Artificial Intelligence (AI) is increasingly integrated into the development and regulation of medicinal products, offering new opportunities in drug discovery, clinical trials, and manufacturing. AI-driven approaches, particularly machine learning and bioinformatics, facilitate target identification, optimize patient selection in clinical trials, and enhance process control in pharmaceutical manufacturing. In the context of biomedicine, AI plays a critical role in predicting drug-target interactions, modeling peptide-MHC binding for immunotherapy, and improving the precision of CRISPR-Cas9 genome editing.

Despite its potential, AI applications in medicinal products present challenges, including data quality, algorithm validation, and regulatory compliance. The necessity for robust performance metrics and risk assessment frameworks is paramount to ensure the reliability and safety of AI-driven methodologies.

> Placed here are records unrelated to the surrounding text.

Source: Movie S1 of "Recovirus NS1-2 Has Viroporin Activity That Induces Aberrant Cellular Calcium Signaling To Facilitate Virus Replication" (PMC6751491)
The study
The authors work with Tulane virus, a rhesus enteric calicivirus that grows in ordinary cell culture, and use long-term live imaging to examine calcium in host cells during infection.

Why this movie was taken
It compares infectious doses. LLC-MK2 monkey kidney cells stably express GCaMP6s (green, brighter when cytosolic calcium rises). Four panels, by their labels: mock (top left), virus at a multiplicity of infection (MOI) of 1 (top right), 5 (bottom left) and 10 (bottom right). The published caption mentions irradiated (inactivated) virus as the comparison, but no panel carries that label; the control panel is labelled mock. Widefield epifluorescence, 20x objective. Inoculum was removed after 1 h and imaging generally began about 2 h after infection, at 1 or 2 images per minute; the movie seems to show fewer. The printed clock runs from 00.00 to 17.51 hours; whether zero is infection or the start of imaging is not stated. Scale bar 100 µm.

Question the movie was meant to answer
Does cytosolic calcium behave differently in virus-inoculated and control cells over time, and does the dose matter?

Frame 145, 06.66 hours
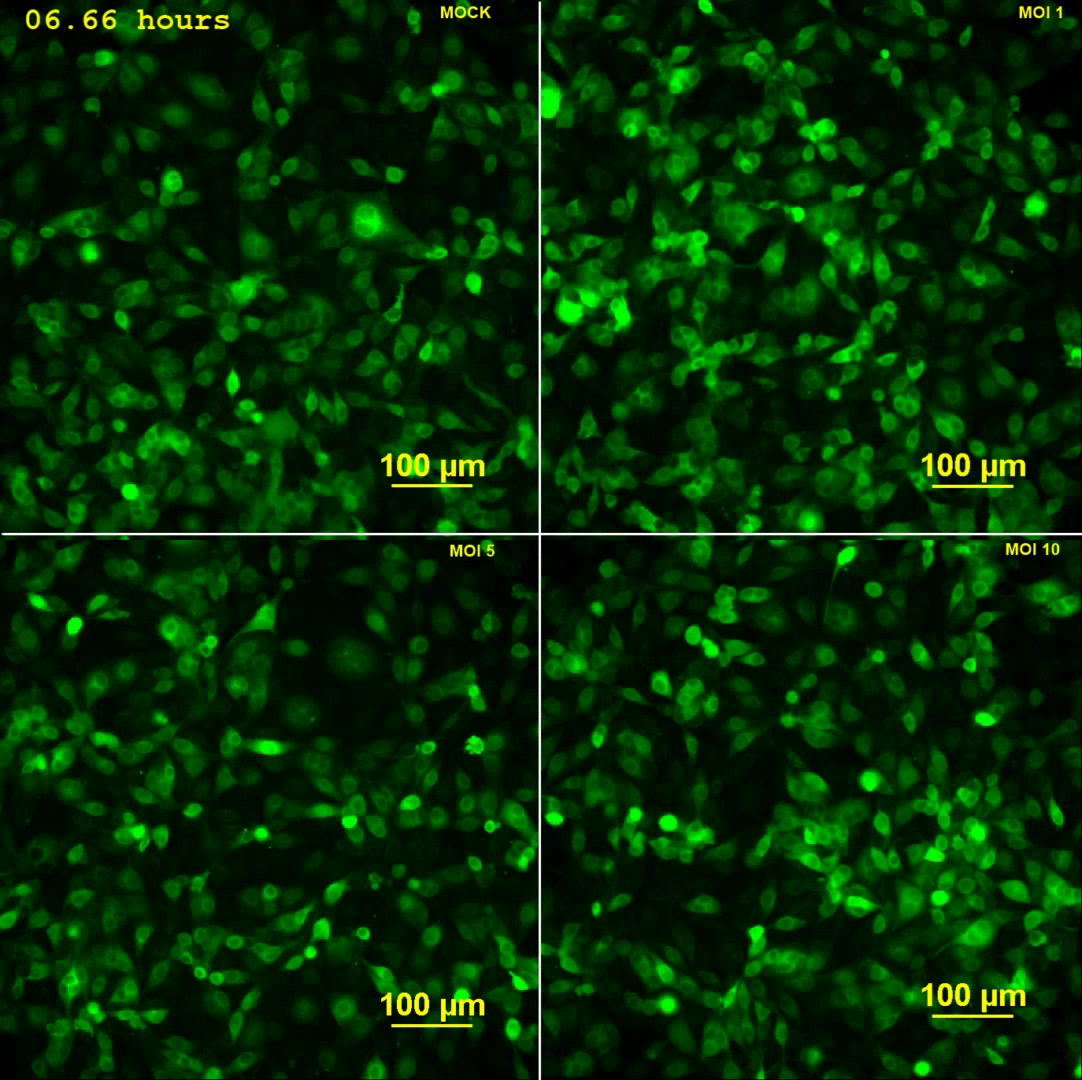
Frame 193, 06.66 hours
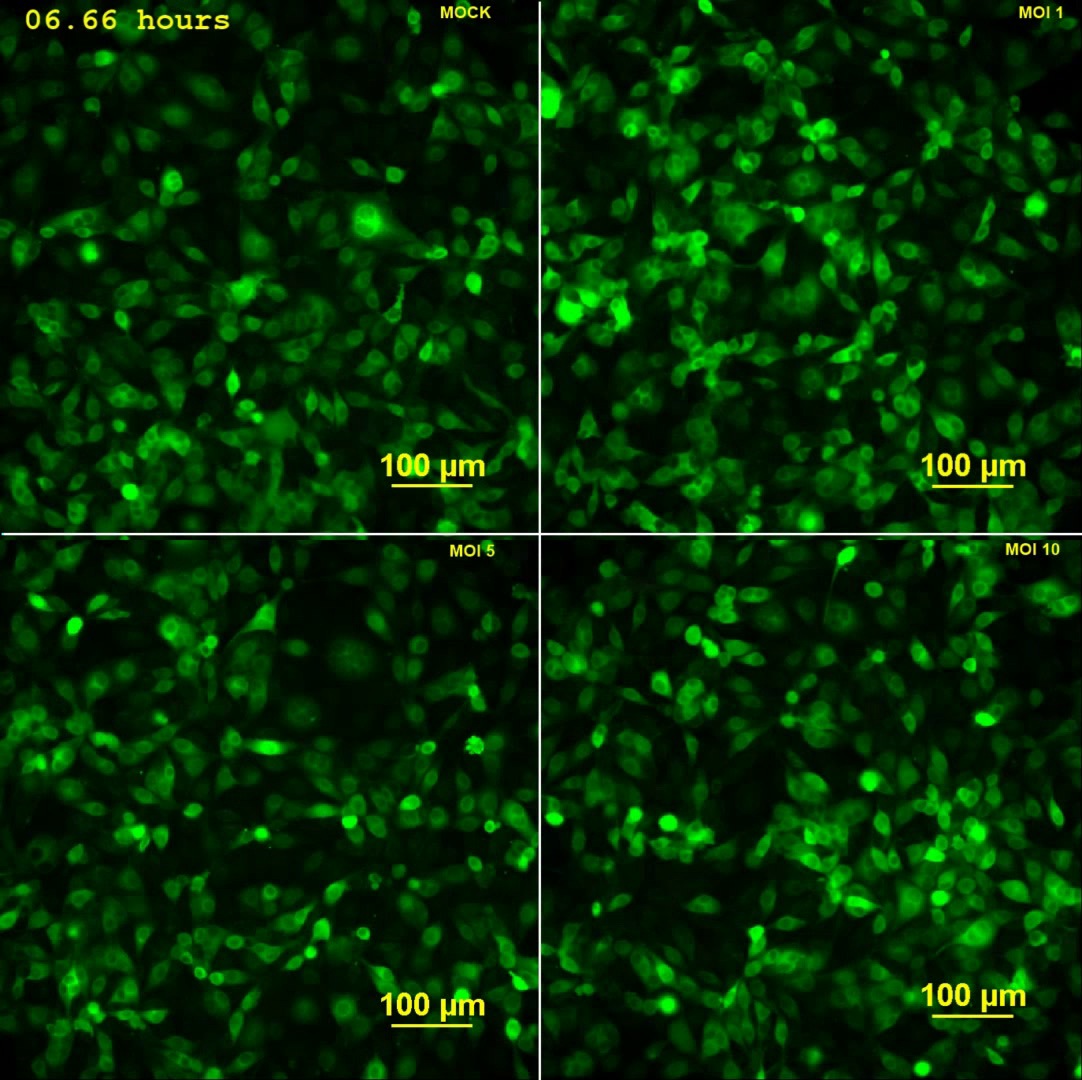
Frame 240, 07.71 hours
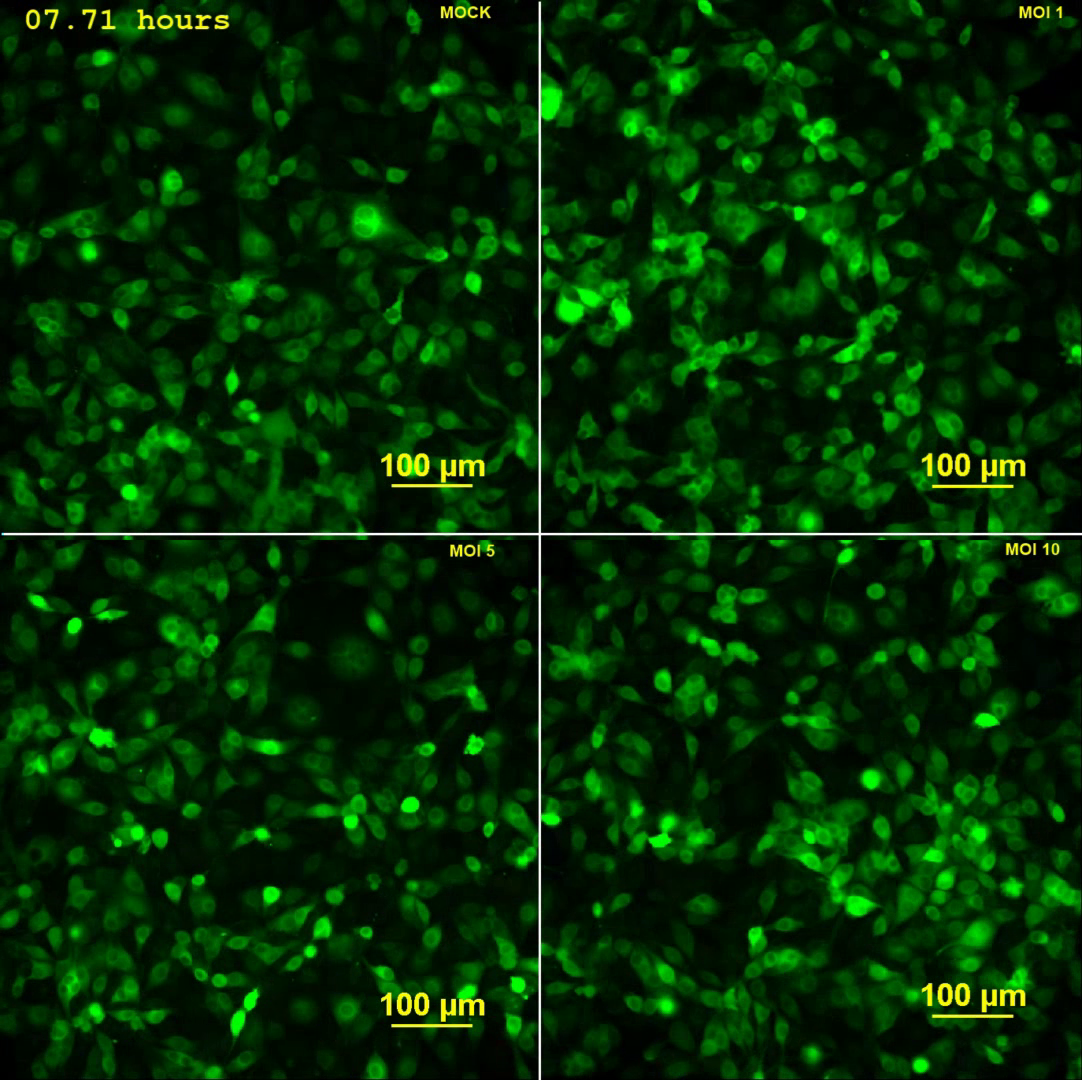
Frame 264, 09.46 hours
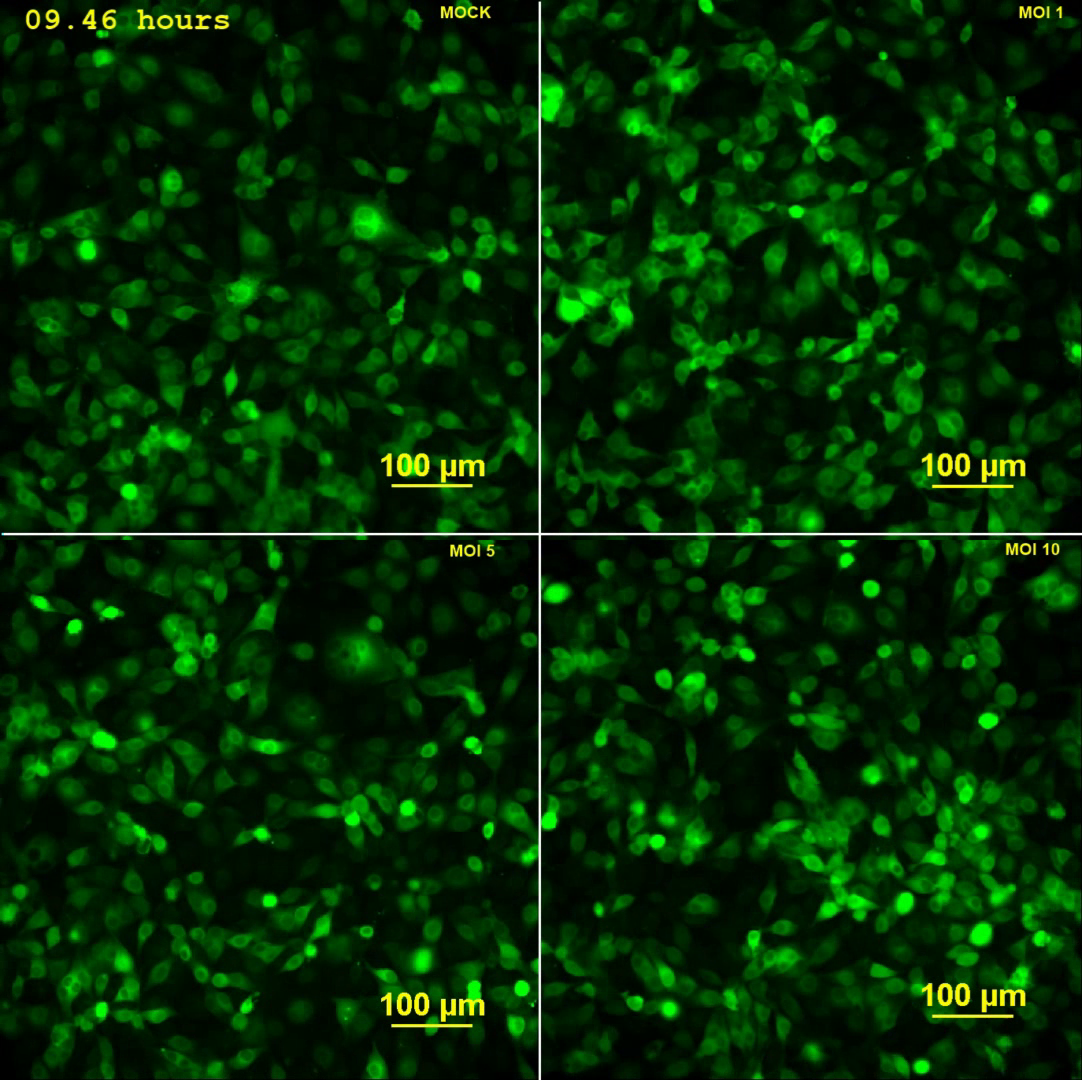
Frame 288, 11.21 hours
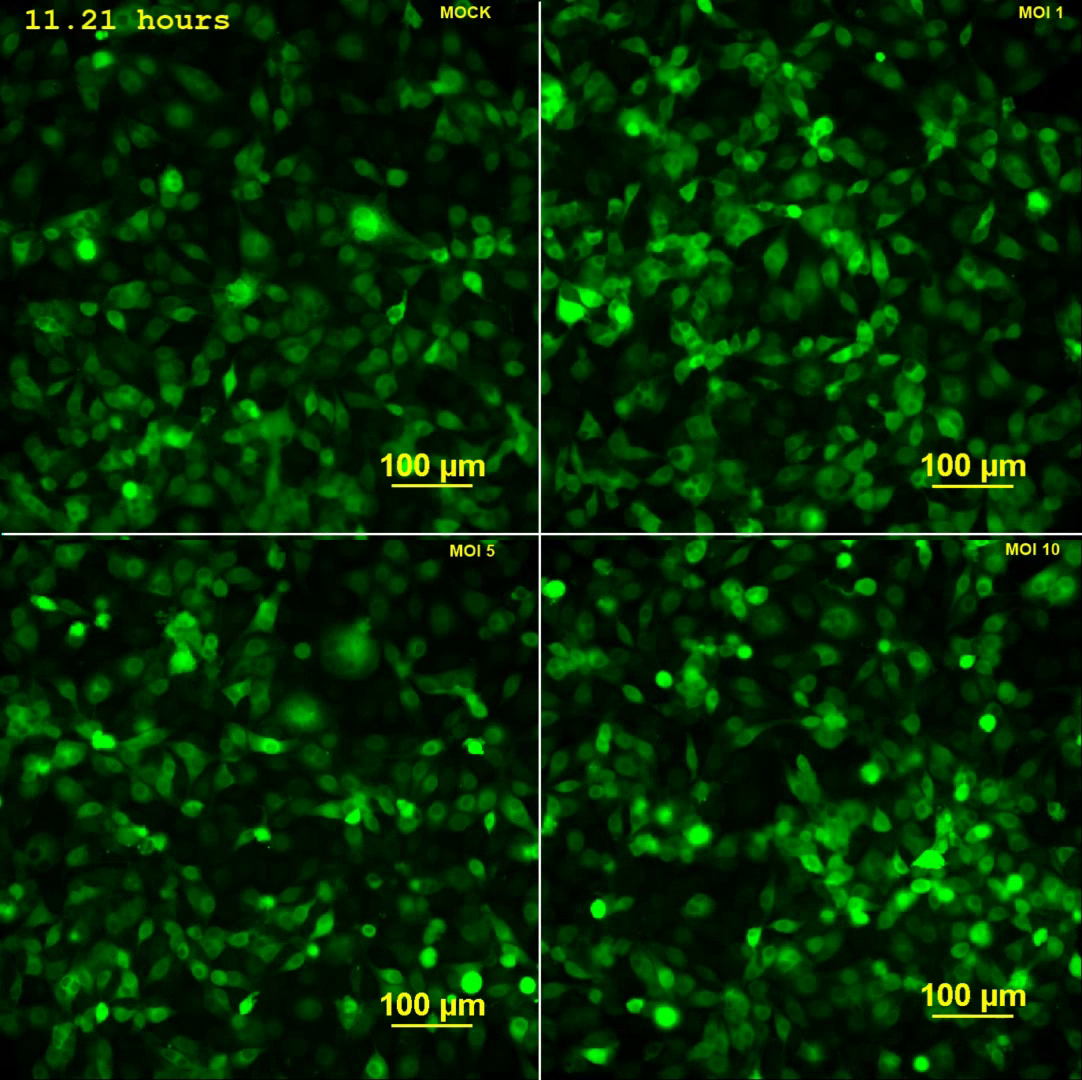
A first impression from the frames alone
Calcium events rise almost in proportion to dose instead of saturating, as if the effective MOI is far below the nominal one. Abrupt local brightenings counted in the notes total about 9 (mock), 15 (MOI 1), 57 (MOI 5) and 110 (MOI 10). With mock subtracted these are about 6, 48 and 101. If nominal MOI described infection, Poisson statistics would give about 63%, 99% and nearly 100% of cells infected, so the count should flatten between MOI 5 and 10. Instead it about doubles, and most MOI 10 cells still look near baseline at 17.51 hours. Inference: only a small fraction of nominal infectious units leads to a visible calcium response in these cells, or each cell must pass a genome-number threshold. The apparent shortfall at MOI 1 is too small a count to establish cooperativity. Caveats: events are not cells, there is one field per dose, and repeat responders or local spread could inflate MOI 10.

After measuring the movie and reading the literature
Calcium events track virus dose, but only roughly
Monkey kidney cells given more Tulane virus show more large calcium brightenings, but one field per dose cannot tell a plateau from a doubling between the two highest doses; in a separate stained field only 30 of 126 cells showed clear viral protein although nearly all should by the nominal dose.

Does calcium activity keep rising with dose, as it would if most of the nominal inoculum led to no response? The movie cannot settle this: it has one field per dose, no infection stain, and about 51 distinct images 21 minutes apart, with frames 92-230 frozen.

Who is this event intended for?: Statisticians, Data Scientists, Researchers, Physicians, etc. interested in quantitative decision making.

What is the benefit of attending?: Information on AI driven approaches in different applications in research and pharmaceutical development.

Brief event overview: Initially a brief introduction to AI will be given, followed by a presentation of various applications in medicinal product lifecycle. Several aspects will be discussed incl. performance, theoretical and practical conditions and also regulatory guidelines.